WESTAF MINING a vu la plupart de ces documents dont l’un d’eux mentionne clairement que sur un paiement de 4 millions USD dont 2 millions USD revenait à la société Matinda and Co Limited, que « le reste de la somme (soit 2 millions USD) sera répartie entre les personnes de bonne volonté qui auraient contribué à la facilitation de l’octroi desdits blocs (ndlr : 1 et 2) »…

Selon un spécialiste du droit américain, tout porte à croire que Mamadie Touré a choisi de coopérer avec la justice américaine pour éviter la prison, face aux preuves accablantes qui lui ont été présentées.

Devant l’amas d’éléments tangibles récoltés, le FBI va pousser le dossier. Il procède à des écoutes, et réunit aussi des vidéos. Quelques uns de ses éléments vont d’ailleurs se rendre à Conakry pour interroger systématiquement la plupart des protagonistes du dossier BSGR, en commençant par les fonctionnaires clés du ministère des Mines.

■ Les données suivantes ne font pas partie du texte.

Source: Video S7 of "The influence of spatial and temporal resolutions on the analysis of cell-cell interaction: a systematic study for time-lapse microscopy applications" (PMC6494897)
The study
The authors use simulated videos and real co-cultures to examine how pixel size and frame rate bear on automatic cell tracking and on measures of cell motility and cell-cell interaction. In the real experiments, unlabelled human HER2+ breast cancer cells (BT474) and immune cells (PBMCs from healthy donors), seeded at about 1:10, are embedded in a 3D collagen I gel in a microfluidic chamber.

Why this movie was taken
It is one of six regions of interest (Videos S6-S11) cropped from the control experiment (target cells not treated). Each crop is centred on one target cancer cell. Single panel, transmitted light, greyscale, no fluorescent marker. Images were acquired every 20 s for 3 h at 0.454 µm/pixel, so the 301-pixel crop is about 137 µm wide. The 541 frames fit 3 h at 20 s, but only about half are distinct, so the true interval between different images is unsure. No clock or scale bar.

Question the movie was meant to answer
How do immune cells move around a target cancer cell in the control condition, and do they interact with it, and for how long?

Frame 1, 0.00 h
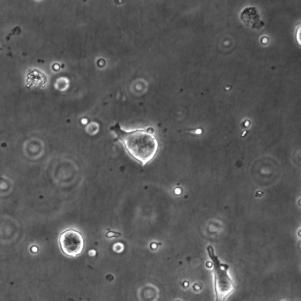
This is a small piece of a tumour-immune co-culture: HER2+ BT474 breast cancer cells and healthy-donor PBMCs share a 3D collagen gel. The cancer cells grip the fibres through adhesions and mostly stay put. In other 3D collagen studies, lymphocytes crawl amoeboidally, driven by actin at the front and myosin contraction at the rear, and pause on cells they touch. Untreated targets give the baseline: how often immune cells meet a tumour cell by ordinary wandering, and how long they stay. Without labels, identity rests on size and shape, so the PBMC subtypes cannot be told apart.

The central target cell, roughly 15-20 µm across, looks intact and anchored, with a smooth, continuous margin, a broad process reaching out on one side and a pointed opposite end, probably where it pulls on collagen. A small round body sits against its upper edge; it could be an attached immune cell or a bleb, and only its later movement can decide. Another cancer cell is rounded, while a third is elongated with a small cell beside its extension. Most small cells are round, but a few are drawn out or tailed, suggesting polarised migration. Two coarsely granular cells are probably dying or dead. Ringed, blurred cells lie at other depths, so apparent overlap need not mean contact.

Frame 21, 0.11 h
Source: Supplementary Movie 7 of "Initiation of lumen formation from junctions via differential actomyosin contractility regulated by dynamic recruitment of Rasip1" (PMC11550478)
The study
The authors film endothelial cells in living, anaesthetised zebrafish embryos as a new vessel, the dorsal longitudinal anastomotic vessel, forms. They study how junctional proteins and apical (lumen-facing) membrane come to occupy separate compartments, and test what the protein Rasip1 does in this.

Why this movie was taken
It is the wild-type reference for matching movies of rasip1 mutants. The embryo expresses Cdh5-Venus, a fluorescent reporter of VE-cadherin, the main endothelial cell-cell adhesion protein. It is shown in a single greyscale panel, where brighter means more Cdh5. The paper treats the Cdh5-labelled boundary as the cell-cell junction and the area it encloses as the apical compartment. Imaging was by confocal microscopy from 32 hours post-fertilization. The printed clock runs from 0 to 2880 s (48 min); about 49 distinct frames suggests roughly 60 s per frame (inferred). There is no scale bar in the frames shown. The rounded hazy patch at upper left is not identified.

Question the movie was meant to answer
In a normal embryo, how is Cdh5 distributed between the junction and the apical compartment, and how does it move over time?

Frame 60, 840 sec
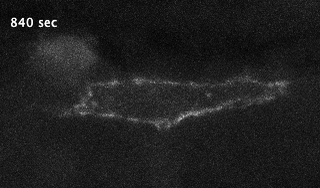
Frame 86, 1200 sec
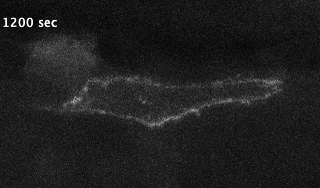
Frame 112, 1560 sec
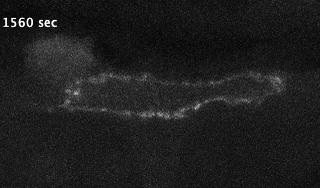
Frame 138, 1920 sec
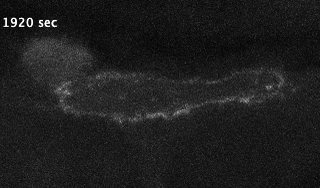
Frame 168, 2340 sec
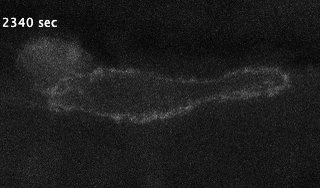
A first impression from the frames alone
A sideways junctional bulge recurs three times near the probable sprout connection, alternating diffuse and condensed Cdh5. Seen: the lower junction kinks, splits into an inner line and outer loop (720-840 s), fills with diffuse Cdh5, then retreats as it sharpens into a V (1080-1200 s) and flattens by about 1560 s. Further episodes start near 2040 s and 2460 s, the second shifted toward the blunt end. Known: junction-based lamellipodia in this vessel mostly point along the vessel axis and move the junction forward. Inference: this sideways, largely reversible cycle may be a failed or oscillatory protrusion, pulling by the sprout, or a multicellular vertex where a stalk cell meets the ring. The background explains neither the direction nor the recurrence.

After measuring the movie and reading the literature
Junction ring bulges repeatedly beside the probable sprout
In one normal embryo, the ring of adhesion protein around a new vessel's lumen bulged four times on the side facing a probable sprout, once with a clear fuzzy-to-sharp-to-flat sequence, but equally large bumps occurred elsewhere on the ring, so this looks like ordinary junction movement.

The claim that the ring bulges specifically at the sprout did not survive its control. A young vessel lumen in the zebrafish back is outlined by a ring of VE-cadherin, and the lower edge of this wild-type ring does move. At 13-14 minutes it splits into an inner line and a small outer loop, which fills with granular signal, becomes a V at 19-20 minutes and is nearly flat by 22. That sequence persists over many independent one-minute images.

I traced the edge and followed the faint column that probably marks the sprout. Four bulges peak at 4-7, 15-20, 35-37 and 45-48 minutes, at 7.5, 9.4, 10.0 and 8.3 px; three of four lie within about 8 px of the column, and the 35-minute one lies 13-15 px away. The full fuzzy-to-sharp sequence is clear in only one of four. Bumps of at least 7.5 px occur in 11 of 49 frames near the column, but also in 9 of 49 on the lower edge further right, reaching 10.6 px, and in 1 of 49 on the upper edge. So recurrence is seen; a preference for the sprout is not shown.

Other movies give shape matches by eye only. A corner points into a sprout in three of four viewed, Movies 1, 15 and the rasip1 mutant Movie 9; the repeated cycle was shown in none, and an automatic trace failed.

The best explanation, an inference, is ordinary junction protrusion and contraction. Junction-based lamellipodia in this vessel spread VE-cadherin, then form a new front junction, lasting about 6 minutes. Tip-tip and tip-stalk rings show oscillating expansion and myosin-driven constriction that straightens junctions. If this ring lies over a sprout, "sideways" is along the sprout's own axis. Cause is untested: there is no actin, myosin, membrane or depth information, and tilted membrane passing through focus could mimic the loop.

The source paper uses this movie in Fig. 4A for a moving dot. Fig. 4D, probably the same ring, plots the lower point at 12-18 minutes and inward movement there at 18-24, unremarked. The text describes outward lateral movement and transient junctional clustering. I did not view Figs 1-3, 7-9 or most supplementary pages.

Verdict: real edge movement in one ring, partly misplaced by the first reader, and a new case of known ring dynamics. What remains new is only the location, and that is unproven.

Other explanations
1. Tilt or movement through focus of membrane at a sprout mouth (about 25%). For: 2D movie; a double line with granular filling is what membrane seen en face would give; late bulges are dim. Against: the change is local while neighbouring edge stays sharp at 13-20 min. Not excluded.
2. Passive pulling by the sprout or stalk cell (about 10%). For: place and V shape. Against: the fuzzy loop precedes the V; one of four bulges is off the column.
3. Multicellular vertex (about 5%). For: junction tails below a ring in Movie 15. Against: no persistent line leads down the column here; only a bright object at the bottom edge after about 42 min.
4. Noise, drift, bleaching or splicing as the cause of the 13-22 min bulge (<2%): it persists over many independent frames and drift is shared.

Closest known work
Nearest, opened: PMC11564304 (same group, same vessel). Tip-tip and tip-stalk rings alternate expansion and constriction; pulsed local myosin constrictions at various ring sites straighten zigzag junctions. Same: recurrent local deformation and straightening in wild type. Left as new: only the place, the sprout-facing side of one ring, which the control bumps do not show to be preferred.
Opened: PMC6119192. Junction-based lamellipodia: diffuse VE-cadherin, a new front junction, merger; median duration 6 min; along the vessel axis. Same: sequence and approximate duration of the 15-20 min bulge. Differs: here across the main vessel axis, though probably along the sprout axis.
Abstract openings only, not opened: PMC8380458 (rasip1 loss destabilises tricellular junctions), PMC5814147 and PMC7815704 (junction-associated intermittent lamellipodia).

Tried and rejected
First contour trace jumped between edges; replaced by a seeded trace. Its upper edge failed after about 27 min and was redone in a check, but that redone trace was not overlaid for checking. The threshold-based outer edge was noisy at the left border and sometimes placed the deepest point elsewhere, so ridge depth was used. Movie 15 automated trace failed. A period and a preference for the column could not be established. Drift, bleaching and repeated frames were rejected as causes.

L’opération d’audition des témoins va être complètement bouclée aux alentours de l’année 2018 et c’est sur la base de toutes ces preuves que le CIRDI a sonné le glas des ambitions de la compagnie israélienne en République de Guinée.

Comme l’a indiqué à une de nos sources, l’un des avocats de DLA Piper, l’histoire de BSGR, un vrai succès à l’actif de l’ex-président Condé, Nava Touré et de quelques- uns de leurs collaborateurs au sein du CRTCM et du ministère des Mines (notre source cite Ibrahima Kalil Kaba, alors directeur de cabinet de Condé, Abdoulaye Magassouba, ex-ministre des Mines, etc), permet tout de même de tirer une leçon dans le cadre de la lutte contre la corruption.

« Elle révèle non seulement comment il est difficile de trouver des preuves de corruption, mais en plus elle permet de démontrer comment des éléments concrets patiemment réunis ne permettent aucune injustice. Il faut toujours prendre le temps d’enquêter et de réunir les preuves pour éviter de bâcler une telle opération », affirme notre source.